Aradan geçen zamanda sınavlar bitmişti ve okulun sonları yaklaşıyordu. Çalışacak ders olmadığından bende çok sevdiğim kitaplara sarmıştım. Uzun tenefüslerde yemeğimi alır, bahçede kuytu bir ağaç gölgesi bulur ve yemeğimi yerken kitabımı okumaya devam ederdim. Sıra arkadaşım iyiydi, hoştu ama boştu.
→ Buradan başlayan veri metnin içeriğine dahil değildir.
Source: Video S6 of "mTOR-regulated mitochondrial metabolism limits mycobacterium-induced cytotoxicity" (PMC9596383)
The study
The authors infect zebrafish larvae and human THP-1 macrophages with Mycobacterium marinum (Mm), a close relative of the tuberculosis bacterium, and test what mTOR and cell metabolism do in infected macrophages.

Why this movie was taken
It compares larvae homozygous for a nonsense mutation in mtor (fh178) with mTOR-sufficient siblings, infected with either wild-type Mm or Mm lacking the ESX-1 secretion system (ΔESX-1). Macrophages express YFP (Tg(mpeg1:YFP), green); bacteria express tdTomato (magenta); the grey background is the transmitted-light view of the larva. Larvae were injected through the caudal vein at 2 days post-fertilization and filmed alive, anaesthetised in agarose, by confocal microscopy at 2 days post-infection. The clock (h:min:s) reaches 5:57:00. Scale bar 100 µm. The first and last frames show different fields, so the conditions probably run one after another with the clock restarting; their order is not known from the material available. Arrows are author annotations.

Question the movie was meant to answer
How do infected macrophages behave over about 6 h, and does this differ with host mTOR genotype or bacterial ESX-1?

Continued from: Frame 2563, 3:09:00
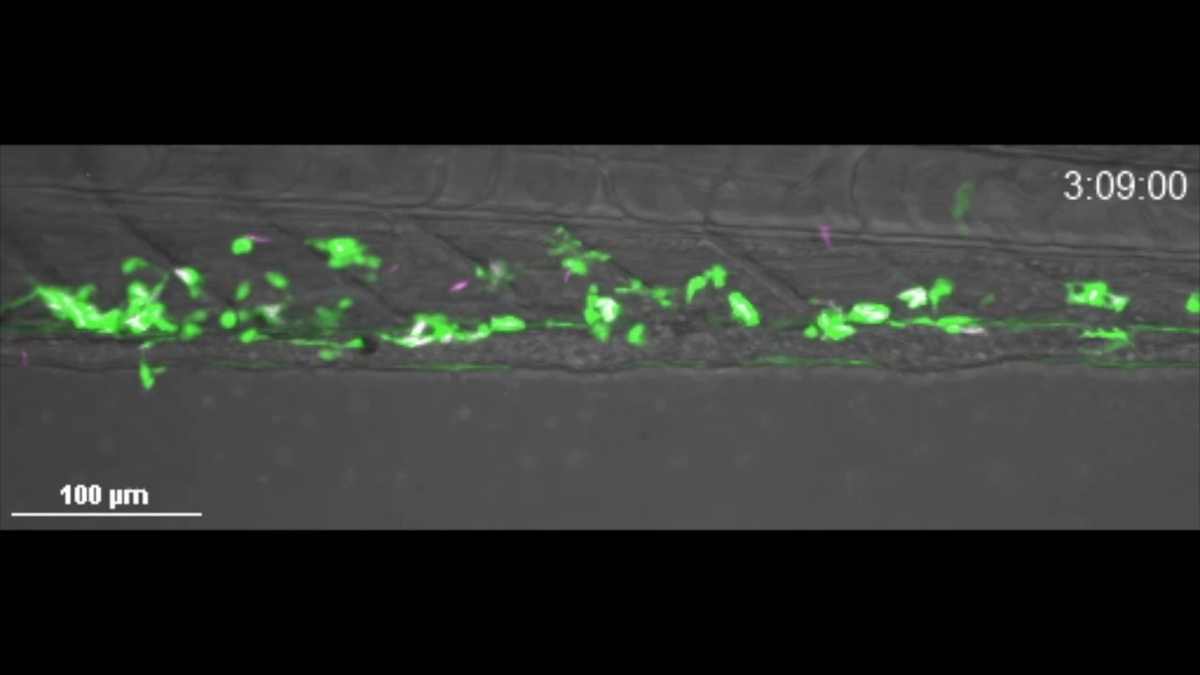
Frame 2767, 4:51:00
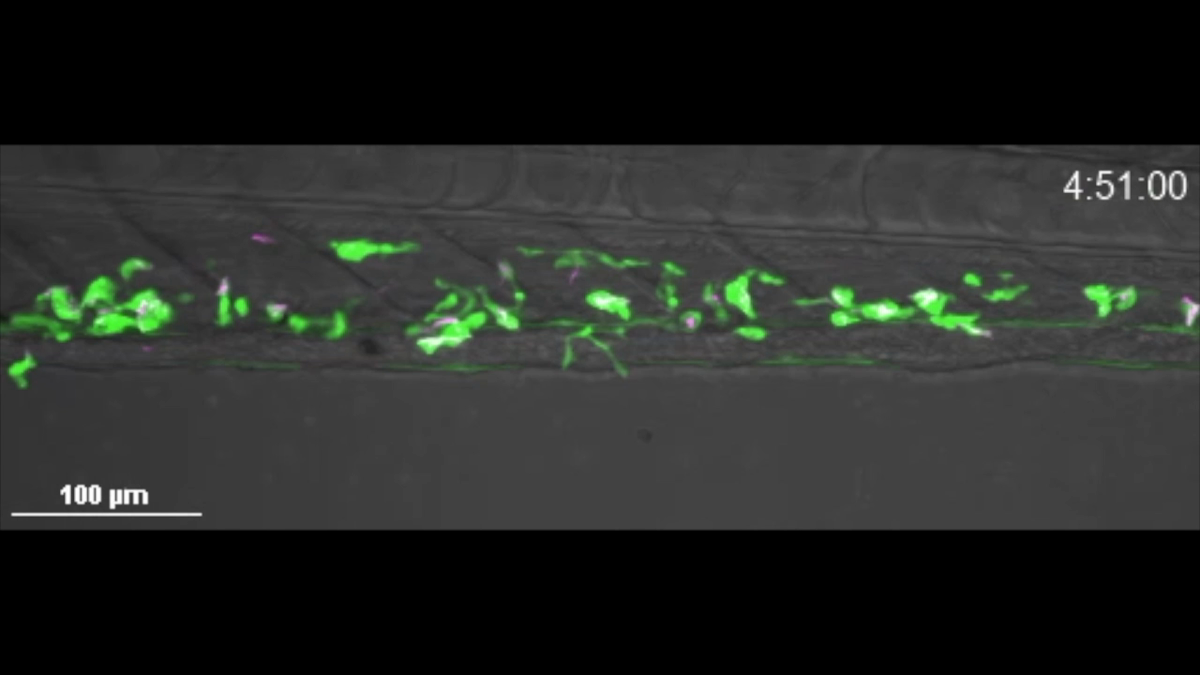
Without mTOR, a macrophage carrying ΔESX-1 bacteria may now have died, and neighbours retrieve its bacteria. At the authors' arrow, a small infected cell above the vein holds tdTomato under YFP to 3:54, but by 3:57 the bacteria lie bare between bright macrophages. Loss within about three minutes fits lysis, though expulsion or handing over of the bacteria is possible. The macrophages on either side close in from 4:00. By 4:12 the bacteria sit inside a rounded YFP-positive body, and from 4:15 a small round macrophage carries them beside the vein to 4:51. That is strong evidence of re-uptake. In other work on mTOR-sufficient larvae, dying infected macrophages were engulfed within 6–24 minutes of caspase activation [PMC12893048]. My earlier inference that host loss depends on ESX-1 is weakened: its absence may make death rarer without preventing it.

The isolated streak gripped and dropped at 1:51–1:57 is collected this time. A macrophage reaches it at 3:45, the bacteria are drawn along a YFP process, and by 4:06 they lie at the top of a host beside the vein. The streak over the muscle loses its neighbour by 3:27 and stays bare. The crowded group at the near end opens into several curved bodies but keeps strong YFP around most bacteria, and other macrophages still stretch through the fin, so host loss remains local.

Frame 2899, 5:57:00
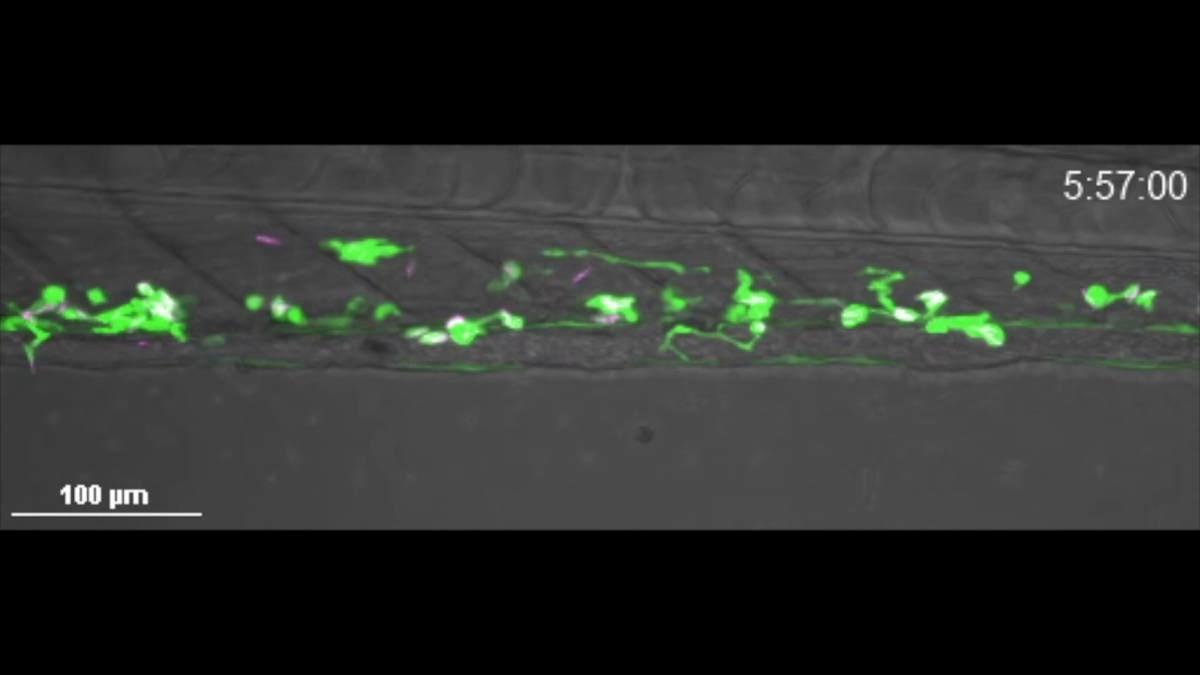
Without mTOR, macrophages close the six hours still covering most ΔESX-1 bacteria. The small round macrophage that took up the exposed bacteria at the suspected death site carries them away along the vein by about 5:06, so they remain in a mobile host. The bright macrophage that rounds up at the site by 5:06 is an infected neighbour that was already there. Along the vein further on, a bacterial tip protruding from its host until 5:33 lies under a broad YFP-positive body by 5:39. The near group packs tightly, although a branched tdTomato strand beside it gains only partial cover.

Patrol also persists, with a looped process about 50 µm long near the fin base. The streak collected around 4:00 stays with its host beside the vein to the end. Other streaks, over the muscle and above the vein, remain bare.

Across these four larvae, repeated host loss with bacteria left uncovered is clearest where mTOR is absent and ESX-1 present, suggesting the two act together: mTOR probably helps hosts withstand ESX-1-dependent damage. With ESX-1 absent, the one suspected death was followed by re-uptake within about 15 minutes, so plentiful neighbours may matter as well. One larva per condition cannot prove this.

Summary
Macrophages engulf *M. marinum*, and each focus persists or breaks down according to how long hosts survive and how quickly neighbours replace them. In the mTOR-sufficient larva with wild-type Mm, foci remodelled for six hours: one rounded into a ball by about 2 h, then reopened with macrophages radiating around it by 5:57. Most bacteria stayed under mpeg1:YFP-positive cover.

In the mTOR-deficient larva with wild-type Mm, the main focus had patchy cover at the start. Newcomers wrapped one exposed patch by about 1:30, yet three hosts in turn lost their YFP at about 1:00, 2:30 and 3:50, the last within 12 minutes, leaving at least some of their tdTomato bacteria exposed. Cover fell most between 4:00 and 5:00 and partly returned; a compact focus nearby kept its cover.

ΔESX-1 bacteria stayed mostly within bright, mobile macrophages. With mTOR, no host clearly died. Without it, one host probably died at 3:54–3:57, but a neighbour held its bacteria by 4:12 and carried them away along the vein by about 5:06. Macrophages crawled and extended processes in all four larvae.

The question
Partly answered. Infected macrophages reshape, meet neighbours and exchange cover over six hours in every condition. Repeated host loss is clearest with mTOR absent and ESX-1 present (1:00–3:57): about three quarters of tdTomato area overlaps YFP there, against roughly 94–98% in the other three larvae. Much of that gap exists at 0:00, so it mostly reflects events before filming. This pattern suggests that mTOR helps hosts withstand ESX-1-dependent damage, in line with other work in which mTOR-deficient macrophages die faster in an ESX-1-dependent way and more often go unengulfed [PMC12893048]. Death is not exclusive to that condition: one suspected death occurs here without ESX-1. One larva per condition, about twice the bacterial area in the mTOR-deficient wild-type Mm larva, and no death marker prevent proof. The movie cannot show whether metabolism is the cause.

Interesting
1. Exposed bacteria can regain macrophage cover within about 15 minutes, as at the ΔESX-1 site in the mTOR-deficient larva (3:57–4:12). Neighbours may engulf dying hosts or freed bacteria, masking deaths in still images. High confidence in renewed cover, moderate in re-uptake. Photoconverting single hosts and adding a death dye would show whose cell encloses the bacteria.

2. Contact alone does not decide uptake. Without mTOR, a ΔESX-1 streak was gripped and dropped at 1:51–1:57, then collected at 3:45–4:06, while another over the muscle stayed bare despite repeated contact. With mTOR, a macrophage crawled off a bacterial speck and left it bare by 0:21. Depth, poor recognition or the state of the macrophage could explain this. Confident in the contacts, unsure why. Three-dimensional imaging with neutrophil and membrane markers would test it.

3. Within the mTOR-deficient larva with wild-type Mm, the main focus loses hosts while the compact focus largely keeps its cover. Local bacterial load or macrophage supply may set survival. Moderate confidence in the difference, low in the cause. Tracking load, arrivals and death per focus across many larvae, with local macrophage ablation, would test it.

Ders anlamında ne kadar donanımlı olsa da sosyallikten de bir o kadar uzaktı. Bende derslerimi düşünürdüm, deli gibi ders çalışırdım ama bu kızın asosyallik durumu insana cinnet getirtecek kadar fazlaydı. Bazen bahçeye bile kolundan çekerek çıkarırdım.

Yine böyle günlerden biriydi. İkimiz de kitaplarımıza gömülmüş bahçede okuyorduk. Birden karşımda gördüğüm ayakkabılarla dikkatim dağıldı ve gelen kişinin yüzüne baktım. O gelmişti. Görmezlikten geldim. Benimle hiç muhatap olmadan sıra arkadaşımla konuşmaya başladı. Benimle olduğu kadar sıra arkadaşımla da araları iyiydi. Hatta annesiyle daha da iyiydi. Sene sonu yaklaştığından bir piknik düzenleyeceklerini söylüyordu. Kalbim yine hızlanmıştı ama kimseye belli etmeden normal davranmaya çalışıyordum. Kitabımı okumaya devam ederken onlar programı yaptılar. Kim görse kitap okuyordum ama zaten okuduğumda söylenemezdi. Kafa mı kalmıştı? O da bunun gayet iyi farkındaydı. Sıra arkadaşımın annesi aşırı sosyal bir kadındı ve kızıyla alakası yoktu. O da zaten annesinin de pikniğe mutlaka gelmesi gerektiğinin üstüne basıyordu. Kadında şeytan tüyü vardı ve anlaşamadığı kimse yoktu. Her daim her yerdeydi. Arkadaşım annesiyle konuşacağını ve mutlaka gelmek isteyeceğini söyledi. Konuşmaları bittiğinde beni yine görmezden gelerek yanımızdan ayrıldı. 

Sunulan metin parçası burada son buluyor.